La seconda questione che appare attualmente insolubile è quella della vaccinazione contro il Covid-19. Tutti gli scienziati concordano nel non vedere all’orizzonte altra modalità realistica di affrontare il virus. Nessuno però si sbilancia troppo nel dare indicazioni concrete: a) riguardo i tempi in cui il vaccino sarà a disposizione in un numero adeguato di dosi (milioni di milioni); b) se, per abbattere questi tempi, sia lecito, scientificamente ed eticamente, ridurne la sperimentazione e rinunciare a praticarla su "volontari", "assoldando" con congrue retribuzioni, magari nei paesi del Terzo mondo, i soggetti da coinvolgere nelle complesse (e rischiose!) pratiche sperimentali; c) a chi fornire prioritariamente il vaccino: c/1 se ai cittadini dei Paesi che per primi riusciranno a produrlo, c/2 se in base alle classi di età, c/3 se (ahimè!) a chi sarà in grado di pagarne il prezzo di mercato; d) su chi si dovrebbero scaricare i costi non solo della ricerca per mettere a punto i vaccini, ma quelli (ancora ben lontani dall’essere determinati) della loro produzione; e) se la somministrazione dei vaccini debba avvenire su base volontaria o debba essere resa obbligatoria per legge; e infine f) come sarà possibile fronteggiare la contestazione, già pienamente avvertibile, dei no-vax. Gli unici parlar chiaro sono papa Francesco e il segretario generale dell’Onu Antonio Guterres: assicurare l’opportunità della vaccinazione, non appena sarà possibile, gratuitamente a tutti, nessuno escluso.

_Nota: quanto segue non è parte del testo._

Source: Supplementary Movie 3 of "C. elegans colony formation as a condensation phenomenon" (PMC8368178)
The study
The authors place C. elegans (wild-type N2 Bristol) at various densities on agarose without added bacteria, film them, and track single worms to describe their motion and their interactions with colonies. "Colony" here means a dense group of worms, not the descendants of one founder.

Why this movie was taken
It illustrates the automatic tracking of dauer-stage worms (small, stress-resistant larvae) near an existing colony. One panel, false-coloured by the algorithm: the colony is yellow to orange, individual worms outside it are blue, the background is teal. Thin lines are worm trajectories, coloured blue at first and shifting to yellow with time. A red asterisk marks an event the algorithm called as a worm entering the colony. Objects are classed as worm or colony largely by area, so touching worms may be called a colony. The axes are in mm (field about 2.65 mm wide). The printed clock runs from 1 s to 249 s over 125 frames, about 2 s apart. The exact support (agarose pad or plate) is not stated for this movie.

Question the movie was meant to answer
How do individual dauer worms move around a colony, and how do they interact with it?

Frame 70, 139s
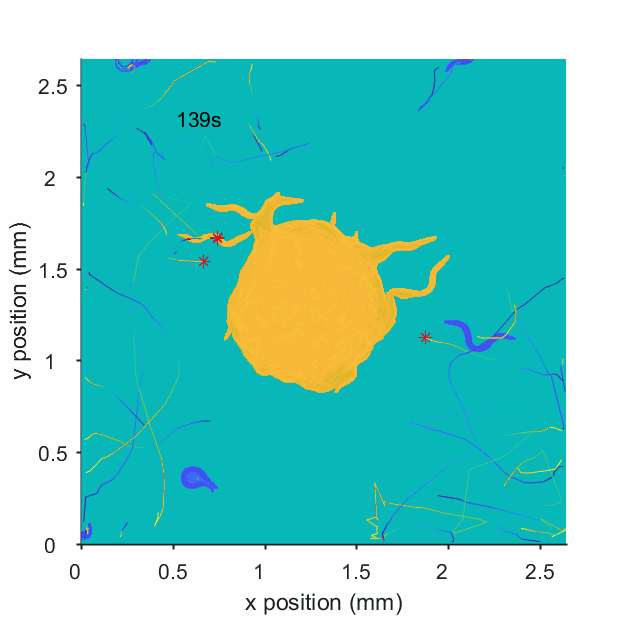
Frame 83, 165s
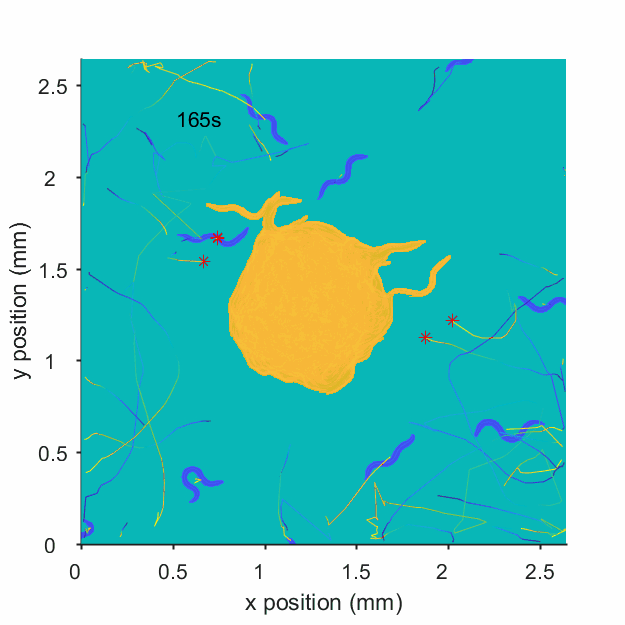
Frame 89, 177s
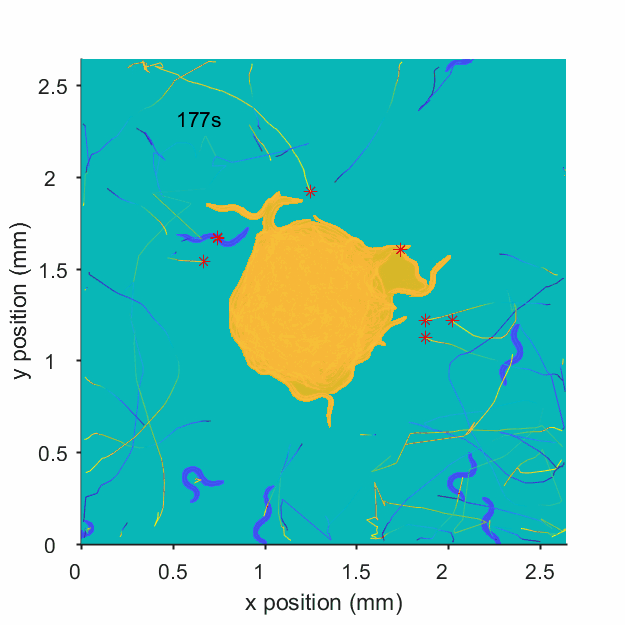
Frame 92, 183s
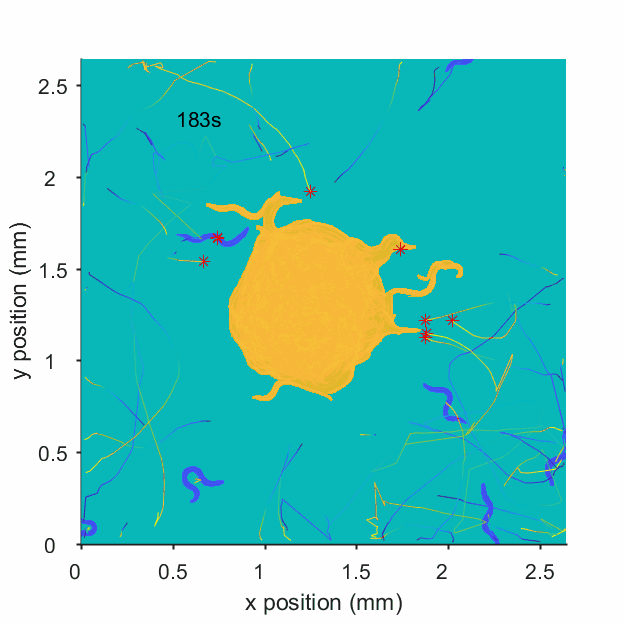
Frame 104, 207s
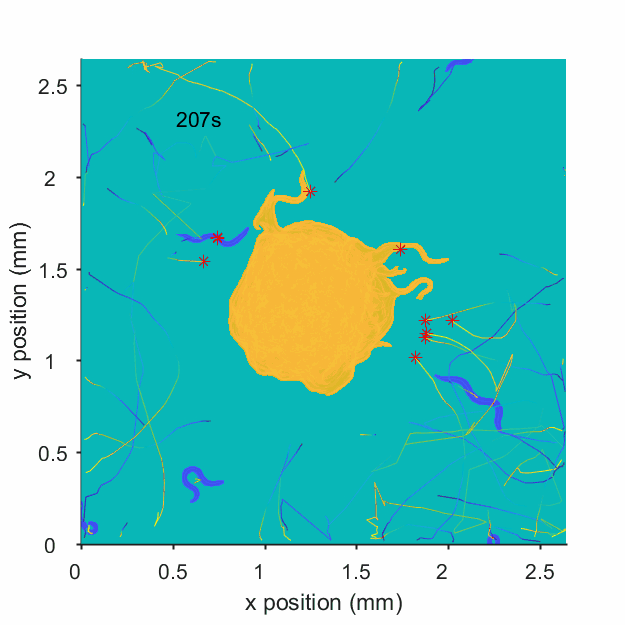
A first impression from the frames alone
Several long-still dauers become active within about 90 s of each other. Frames: the two protruding residents opposite the former rester hold nearly the same posture from early in the movie to about 165s, then curl, extend, bridge and part from about 169s. The forked stalk on the upper-left rim barely changes from 47s to about 185s, then lengthens on one side, and its long arm is gone by 213s. The upper-edge rester starts moving around 127-149s. The coiled rester opens at 151s and leaves after 219s. The former rester and a worm at the far upper edge stay still. Inference: arousal may spread between dauers through contact, vibration or a gas or chemical cue, or a shared outside stimulus such as light, vibration or drying may lift many from sleep-like rest. Independent bouts could also overlap by chance. The earlier notes treat these awakenings one by one. If real, resting around a colony would be partly collective.

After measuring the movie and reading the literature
No sign that resting dauer worms wake together
Still worms at six places around one colony did start moving, but their ten starts were no more bunched than chance would give and at least three followed contact with another worm; so few events could reveal only a strong group effect.

Do resting dauers around this colony wake together? In this one film nothing shows that they do, but the film could reveal only strong coupling. Of ten departures from a held posture, at six sites, seven fall in the fullest 90 s window; chance gives 6.3 (p = 0.37). Joint timing gives p = 0.21, and a fully synchronous control is detected. Had seven of ten shared a window, I would have found it only 46-61% of the time. One count leans the other way: the last departures of all six sites fall within 90 s (p = 0.037-0.062), a choice made after seeing the film that favours late times.

The movements are real; the first timetable is not. The edge worm first extends at 75 s, and a second worm joins it. The coil moves at 55 s after a worm crawls past, stirs at 141 s and leaves after 219 s. The right-hand residents do not start as a pair: the upper leaves its posture at 165 s; a worm crawls on the lower from about 177 s, and the lower clearly gives way at 193 s, with slight tip dips at 183-185 s. The stalk had already changed at 47 s. Two still worms stay put throughout.

Touch plainly matters at times. Three of ten departures follow contact, five could not be cleared of it, and two had no visible mover within about 0.5 mm. Those two belong to one worm. Against a rule that touch always wakes, the lower resident kept its posture through a visit at 141-143 s. I therefore claim no field-wide wake-up, not full independence.

Cause is untested. The false colour hides illumination; still worms show no shared jolt; gas and chemical cues have no readout; sleep itself is inferred. The other movies cannot help: adults every 45 s or so, or sparse fluorescent worms every 12 s.

The source paper reports runs, stops, slowing in colonies and exchange rates, with no wake timing in the text and Figs 2-4 that I examined. Nearest known work: starved dauers sleep a median 92% of the time, dependent on RIS (PMC6264389). What would be new is timing between neighbours, and that is the part without support.

Next test: score departures and contact lengths over the authors' deposited recordings against shuffled times. This film alone is best read as ordinary rest bouts ending separately, sometimes by a nudge.

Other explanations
A. Arousal passed by contact. For: 3 of 10 departures clearly follow contact, and up to 5 more could (above). Against: in 1 of 1 clear brief visits (141-143 s) the lower resident kept its posture (0.96-0.97), and 2 of 10 departures (one worm) had no near mover. Local nudging is likely and fits the best explanation; a wave passing from worm to worm across the field about 6%. The former rester is not evidence against it: its nearest movers stayed at least 0.11 mm away, so it was not seen to be touched.
B. Shared light, vibration or drying. Against: no common centroid step, departures over 172 s, 2 still worms unaffected. Illumination is not readable in false colour and there is no lamp or stage log, so this is untested rather than excluded. About 5%.
C. Gas or chemical cue. Untested; no readout. About 4%.
D. Segmentation: touching worms or filled loops coloured as colony. Accounts for the filled 'bridge' and blurs worm identity in the stalks (rule). The movement itself is real.

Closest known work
PMC6264389 (opened, passages) is nearest: starved dauers sleep in RIS-linked bouts, median sleep fraction 92% wild type, 2% without RIS. Same: long stillness broken by movement in unfed dauers. Different: recordings described as individual, no colony, no timing between neighbours. Left as new: only the question of timing between neighbours, for which this movie gives no positive evidence.
PMC8368178 (source, opened): exchange of worms with colonies; no wake timing.
PMC6379388 (opened by word search with no match; opening of abstract seen): worms form moving networks; not about rest as far as seen.
PMC7057961 (abstract only): brief movement after mild mechanical or light stimulus, then quiet for tens of seconds. A lead for the coil, which moved at 55 s and was still by 71 s; not tested.
PMC4495980 (abstract only): touch and other sensory neurons arouse locomotion.

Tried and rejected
Frame change in boxes as sole measure: passing worms and the rim contaminate it. Total field activity has three broad rises (about 45-65, 165-180, 220-230 s) and is confounded by how many worms are in the field; not taken as common waking, not fully excluded. Last departure per site: post hoc and late-biased, reported anyway. Nearest-mover values near 0.03 mm can be the worm's own movement. Two statements in my first draft were wrong and are withdrawn: that the lower resident's silhouette stayed at 0.96-1.0 to 191 s, and that the former rester spoke against contact.

La terza questione è la più sottile, ma è anche nello stesso tempo, quella antropologicamente più rilevante. Agli osservatori più attenti non sarà sfuggita l’alterazione dei rapporti tra i 'sani' e i 'contagiati', includendo in questa categoria non gli affetti da coronavirus, ma tutti coloro che pur non avendo sintomi di nessun genere sono positivi ai tamponi, vincolati alla quarantena e obbligati almeno moralmente a 'distanziarsi'. È illusorio pretendere che non si attivi uno 'stigma' (ancorché sgradevolissimo da ammettersi) nei confronti di queste persone. Ed è ancora più illusorio ritenere che queste persone poste di fronte all’evidenza (in genere inaspettata) della loro vulnerabilità non debbano sentirne un ruvido contraccolpo, in termini di autostima, di perdita dii apertura fiduciosa al futuro, di indebolimento delle loro capacità relazionali. È, questa, una grande sfida che l’umanità, agli inizi del XXI secolo, sembra non essere pronta ad affrontare: lo stesso moltiplicarsi degli appelli alla solidarietà (spesso inascoltati) mostra che proprio questo è il punto debole dell’umanità di oggi. Per questo lo stigma sociale che, ci piaccia o no, grava su chi è portatore di coronavirus è una sfida che va affrontata a ogni costo, perché mette in gioco la dinamica più preziosa della nostra identità antropologica, quella relazionale.